| Problem details |
In the material below, find each line with the word "porcine" and list it.

| Source material |
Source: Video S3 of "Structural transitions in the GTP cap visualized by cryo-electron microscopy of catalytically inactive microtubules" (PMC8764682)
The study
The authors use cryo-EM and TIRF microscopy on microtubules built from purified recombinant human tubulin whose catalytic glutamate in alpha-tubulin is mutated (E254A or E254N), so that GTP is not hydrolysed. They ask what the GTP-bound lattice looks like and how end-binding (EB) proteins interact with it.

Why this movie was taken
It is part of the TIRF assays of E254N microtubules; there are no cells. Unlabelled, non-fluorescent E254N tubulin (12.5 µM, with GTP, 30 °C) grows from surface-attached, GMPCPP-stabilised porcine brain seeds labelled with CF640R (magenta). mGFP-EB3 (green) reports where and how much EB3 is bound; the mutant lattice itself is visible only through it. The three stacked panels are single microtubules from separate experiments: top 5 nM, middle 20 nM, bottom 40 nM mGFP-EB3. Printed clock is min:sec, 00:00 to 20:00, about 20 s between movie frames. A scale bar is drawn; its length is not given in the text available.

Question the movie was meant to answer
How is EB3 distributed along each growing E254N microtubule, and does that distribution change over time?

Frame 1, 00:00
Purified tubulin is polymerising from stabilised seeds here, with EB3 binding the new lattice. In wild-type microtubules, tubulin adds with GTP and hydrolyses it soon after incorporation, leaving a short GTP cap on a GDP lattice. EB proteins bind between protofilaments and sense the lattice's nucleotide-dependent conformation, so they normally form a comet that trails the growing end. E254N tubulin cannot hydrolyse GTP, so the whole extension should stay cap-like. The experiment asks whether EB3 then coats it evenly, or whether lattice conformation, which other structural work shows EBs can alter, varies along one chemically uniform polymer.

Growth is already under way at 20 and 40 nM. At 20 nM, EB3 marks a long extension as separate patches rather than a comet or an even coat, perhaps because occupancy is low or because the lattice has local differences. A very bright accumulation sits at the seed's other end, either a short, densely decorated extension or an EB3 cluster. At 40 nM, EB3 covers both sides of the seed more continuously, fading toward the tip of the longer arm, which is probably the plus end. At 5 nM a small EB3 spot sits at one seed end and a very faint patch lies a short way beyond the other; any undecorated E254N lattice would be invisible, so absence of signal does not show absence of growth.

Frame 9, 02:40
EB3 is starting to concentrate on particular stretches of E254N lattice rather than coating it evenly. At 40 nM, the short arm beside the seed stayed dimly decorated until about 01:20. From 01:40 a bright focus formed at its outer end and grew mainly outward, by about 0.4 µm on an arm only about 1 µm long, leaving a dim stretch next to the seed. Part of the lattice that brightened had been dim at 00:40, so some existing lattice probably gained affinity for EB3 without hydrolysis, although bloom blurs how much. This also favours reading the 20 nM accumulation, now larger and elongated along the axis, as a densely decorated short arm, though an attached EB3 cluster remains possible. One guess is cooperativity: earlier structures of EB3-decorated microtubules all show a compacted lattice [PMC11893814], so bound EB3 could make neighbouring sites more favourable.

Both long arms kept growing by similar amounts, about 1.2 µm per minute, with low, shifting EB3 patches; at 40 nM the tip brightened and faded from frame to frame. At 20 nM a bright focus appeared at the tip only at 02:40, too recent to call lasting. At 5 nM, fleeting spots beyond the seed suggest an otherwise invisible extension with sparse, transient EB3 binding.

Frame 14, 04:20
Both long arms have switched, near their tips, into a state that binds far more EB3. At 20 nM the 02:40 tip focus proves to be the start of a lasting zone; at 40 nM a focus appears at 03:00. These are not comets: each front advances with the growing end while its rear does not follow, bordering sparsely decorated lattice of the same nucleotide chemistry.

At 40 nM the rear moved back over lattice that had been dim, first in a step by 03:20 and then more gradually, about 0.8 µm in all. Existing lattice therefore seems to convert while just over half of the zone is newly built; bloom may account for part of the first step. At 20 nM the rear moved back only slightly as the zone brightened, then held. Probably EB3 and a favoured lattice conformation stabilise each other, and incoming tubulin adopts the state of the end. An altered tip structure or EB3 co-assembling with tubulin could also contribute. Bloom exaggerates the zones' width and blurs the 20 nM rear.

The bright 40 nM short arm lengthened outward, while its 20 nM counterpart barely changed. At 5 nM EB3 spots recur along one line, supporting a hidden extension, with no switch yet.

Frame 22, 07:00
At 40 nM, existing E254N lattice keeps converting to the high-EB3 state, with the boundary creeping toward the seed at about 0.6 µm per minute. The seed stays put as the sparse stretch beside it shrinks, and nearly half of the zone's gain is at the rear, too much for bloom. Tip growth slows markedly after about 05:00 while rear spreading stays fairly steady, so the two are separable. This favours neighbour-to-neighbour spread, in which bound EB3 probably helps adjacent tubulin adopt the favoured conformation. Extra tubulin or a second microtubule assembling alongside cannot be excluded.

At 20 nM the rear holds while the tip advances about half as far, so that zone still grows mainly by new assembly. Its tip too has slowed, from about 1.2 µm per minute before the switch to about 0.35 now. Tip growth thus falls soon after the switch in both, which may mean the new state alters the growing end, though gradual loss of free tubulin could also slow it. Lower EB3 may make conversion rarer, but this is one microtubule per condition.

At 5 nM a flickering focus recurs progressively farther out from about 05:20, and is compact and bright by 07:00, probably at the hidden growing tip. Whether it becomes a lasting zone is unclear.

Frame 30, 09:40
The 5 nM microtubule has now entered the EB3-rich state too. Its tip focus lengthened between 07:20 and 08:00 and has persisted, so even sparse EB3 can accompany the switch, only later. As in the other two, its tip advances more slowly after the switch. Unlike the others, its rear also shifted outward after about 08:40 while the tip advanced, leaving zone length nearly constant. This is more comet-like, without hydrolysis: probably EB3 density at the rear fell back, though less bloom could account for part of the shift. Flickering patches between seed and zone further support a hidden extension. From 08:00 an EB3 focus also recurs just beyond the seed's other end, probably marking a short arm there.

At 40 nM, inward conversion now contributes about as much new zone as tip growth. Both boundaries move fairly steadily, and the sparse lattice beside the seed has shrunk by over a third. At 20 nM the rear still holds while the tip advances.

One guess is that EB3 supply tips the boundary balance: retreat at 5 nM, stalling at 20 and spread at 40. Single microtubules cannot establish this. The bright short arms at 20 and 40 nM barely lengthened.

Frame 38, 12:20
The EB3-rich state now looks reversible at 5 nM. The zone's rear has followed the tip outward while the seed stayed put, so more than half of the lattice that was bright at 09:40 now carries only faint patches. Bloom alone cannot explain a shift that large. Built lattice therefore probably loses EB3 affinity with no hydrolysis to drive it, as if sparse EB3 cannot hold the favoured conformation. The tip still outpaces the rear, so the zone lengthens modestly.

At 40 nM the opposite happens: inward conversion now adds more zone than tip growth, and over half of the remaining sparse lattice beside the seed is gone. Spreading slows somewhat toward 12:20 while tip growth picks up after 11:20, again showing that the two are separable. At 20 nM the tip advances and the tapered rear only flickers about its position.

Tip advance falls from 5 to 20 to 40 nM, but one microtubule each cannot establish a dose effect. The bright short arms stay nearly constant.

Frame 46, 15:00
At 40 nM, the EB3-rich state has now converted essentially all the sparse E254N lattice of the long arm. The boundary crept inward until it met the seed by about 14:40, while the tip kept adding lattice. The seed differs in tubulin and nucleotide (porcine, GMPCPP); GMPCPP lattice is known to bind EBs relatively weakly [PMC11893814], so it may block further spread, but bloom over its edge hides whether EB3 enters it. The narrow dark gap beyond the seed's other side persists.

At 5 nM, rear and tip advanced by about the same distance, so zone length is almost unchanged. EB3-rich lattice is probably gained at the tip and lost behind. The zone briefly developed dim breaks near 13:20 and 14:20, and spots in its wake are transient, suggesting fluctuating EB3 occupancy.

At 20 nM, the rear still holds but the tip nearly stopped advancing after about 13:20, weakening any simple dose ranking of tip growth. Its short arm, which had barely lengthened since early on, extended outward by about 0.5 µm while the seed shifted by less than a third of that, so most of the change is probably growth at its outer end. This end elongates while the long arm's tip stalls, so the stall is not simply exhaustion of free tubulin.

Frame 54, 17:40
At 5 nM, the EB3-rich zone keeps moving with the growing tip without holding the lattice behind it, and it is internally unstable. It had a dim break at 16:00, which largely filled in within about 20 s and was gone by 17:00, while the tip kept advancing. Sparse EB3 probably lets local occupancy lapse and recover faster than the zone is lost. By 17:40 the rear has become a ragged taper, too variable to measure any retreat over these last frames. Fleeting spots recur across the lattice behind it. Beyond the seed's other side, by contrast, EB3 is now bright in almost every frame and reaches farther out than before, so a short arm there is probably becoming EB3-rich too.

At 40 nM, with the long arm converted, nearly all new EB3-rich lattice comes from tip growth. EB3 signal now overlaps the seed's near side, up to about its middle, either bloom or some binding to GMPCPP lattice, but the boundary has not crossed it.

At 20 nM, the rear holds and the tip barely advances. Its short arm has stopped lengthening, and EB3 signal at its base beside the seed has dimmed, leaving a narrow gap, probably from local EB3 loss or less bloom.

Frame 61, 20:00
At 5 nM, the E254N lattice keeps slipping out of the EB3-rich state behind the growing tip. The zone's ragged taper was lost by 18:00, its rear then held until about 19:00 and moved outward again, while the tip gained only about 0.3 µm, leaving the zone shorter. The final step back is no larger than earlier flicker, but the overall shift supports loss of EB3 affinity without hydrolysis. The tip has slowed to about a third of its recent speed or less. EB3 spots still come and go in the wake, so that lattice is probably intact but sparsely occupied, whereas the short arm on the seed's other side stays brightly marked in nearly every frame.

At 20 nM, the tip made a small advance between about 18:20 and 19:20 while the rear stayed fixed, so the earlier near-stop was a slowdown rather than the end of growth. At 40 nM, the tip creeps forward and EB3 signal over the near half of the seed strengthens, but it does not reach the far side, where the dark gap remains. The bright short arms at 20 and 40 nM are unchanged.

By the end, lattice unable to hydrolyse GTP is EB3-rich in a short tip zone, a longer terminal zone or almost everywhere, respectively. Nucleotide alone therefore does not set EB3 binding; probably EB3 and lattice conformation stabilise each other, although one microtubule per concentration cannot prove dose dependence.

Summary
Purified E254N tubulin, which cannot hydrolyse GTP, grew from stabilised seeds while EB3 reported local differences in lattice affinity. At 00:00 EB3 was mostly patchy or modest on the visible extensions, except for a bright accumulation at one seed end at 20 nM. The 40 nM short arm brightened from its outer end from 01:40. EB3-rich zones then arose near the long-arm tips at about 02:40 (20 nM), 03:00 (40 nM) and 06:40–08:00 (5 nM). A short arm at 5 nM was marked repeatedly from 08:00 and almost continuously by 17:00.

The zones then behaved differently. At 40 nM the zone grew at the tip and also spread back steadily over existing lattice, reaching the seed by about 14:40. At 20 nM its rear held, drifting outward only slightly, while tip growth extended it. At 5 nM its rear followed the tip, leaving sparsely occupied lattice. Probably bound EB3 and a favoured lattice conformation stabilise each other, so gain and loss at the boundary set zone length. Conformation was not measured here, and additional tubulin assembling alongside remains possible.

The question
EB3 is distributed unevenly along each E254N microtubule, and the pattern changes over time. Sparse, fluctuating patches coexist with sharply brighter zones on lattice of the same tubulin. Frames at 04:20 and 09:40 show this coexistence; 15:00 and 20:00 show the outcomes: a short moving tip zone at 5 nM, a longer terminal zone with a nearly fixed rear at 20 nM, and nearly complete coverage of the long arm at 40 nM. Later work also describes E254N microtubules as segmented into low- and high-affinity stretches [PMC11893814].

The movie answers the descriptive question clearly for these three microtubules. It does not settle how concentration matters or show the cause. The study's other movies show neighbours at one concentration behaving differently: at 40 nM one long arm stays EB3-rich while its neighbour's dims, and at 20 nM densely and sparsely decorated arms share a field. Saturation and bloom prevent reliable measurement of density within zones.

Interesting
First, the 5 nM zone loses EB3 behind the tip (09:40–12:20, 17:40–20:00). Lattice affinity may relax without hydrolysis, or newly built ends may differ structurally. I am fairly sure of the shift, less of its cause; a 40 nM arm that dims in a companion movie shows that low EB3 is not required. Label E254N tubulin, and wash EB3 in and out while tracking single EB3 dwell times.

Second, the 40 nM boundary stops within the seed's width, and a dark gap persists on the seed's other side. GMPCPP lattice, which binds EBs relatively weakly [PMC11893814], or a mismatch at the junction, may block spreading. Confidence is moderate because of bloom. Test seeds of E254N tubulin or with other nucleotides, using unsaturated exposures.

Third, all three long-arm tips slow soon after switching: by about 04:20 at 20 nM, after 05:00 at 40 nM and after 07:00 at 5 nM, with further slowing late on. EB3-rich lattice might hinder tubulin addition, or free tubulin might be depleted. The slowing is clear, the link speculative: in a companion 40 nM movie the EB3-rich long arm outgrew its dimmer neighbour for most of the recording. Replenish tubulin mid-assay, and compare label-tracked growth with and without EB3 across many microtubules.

| Exercise response |
It is part of the TIRF assays of E254N microtubules; there are no cells. Unlabelled, non-fluorescent E254N tubulin (12.5 µM, with GTP, 30 °C) grows from surface-attached, GMPCPP-stabilised porcine brain seeds labelled with CF640R (magenta). mGFP-EB3 (green) reports where and how much EB3 is bound; the mutant lattice itself is visible only through it. The three stacked panels are single microtubules from separate experiments: top 5 nM, middle 20 nM, bottom 40 nM mGFP-EB3. Printed clock is min:sec, 00:00 to 20:00, about 20 s between movie frames. A scale bar is drawn; its length is not given in the text available.
At 40 nM, the EB3-rich state has now converted essentially all the sparse E254N lattice of the long arm. The boundary crept inward until it met the seed by about 14:40, while the tip kept adding lattice. The seed differs in tubulin and nucleotide (porcine, GMPCPP); GMPCPP lattice is known to bind EBs relatively weakly [PMC11893814], so it may block further spread, but bloom over its edge hides whether EB3 enters it. The narrow dark gap beyond the seed's other side persists.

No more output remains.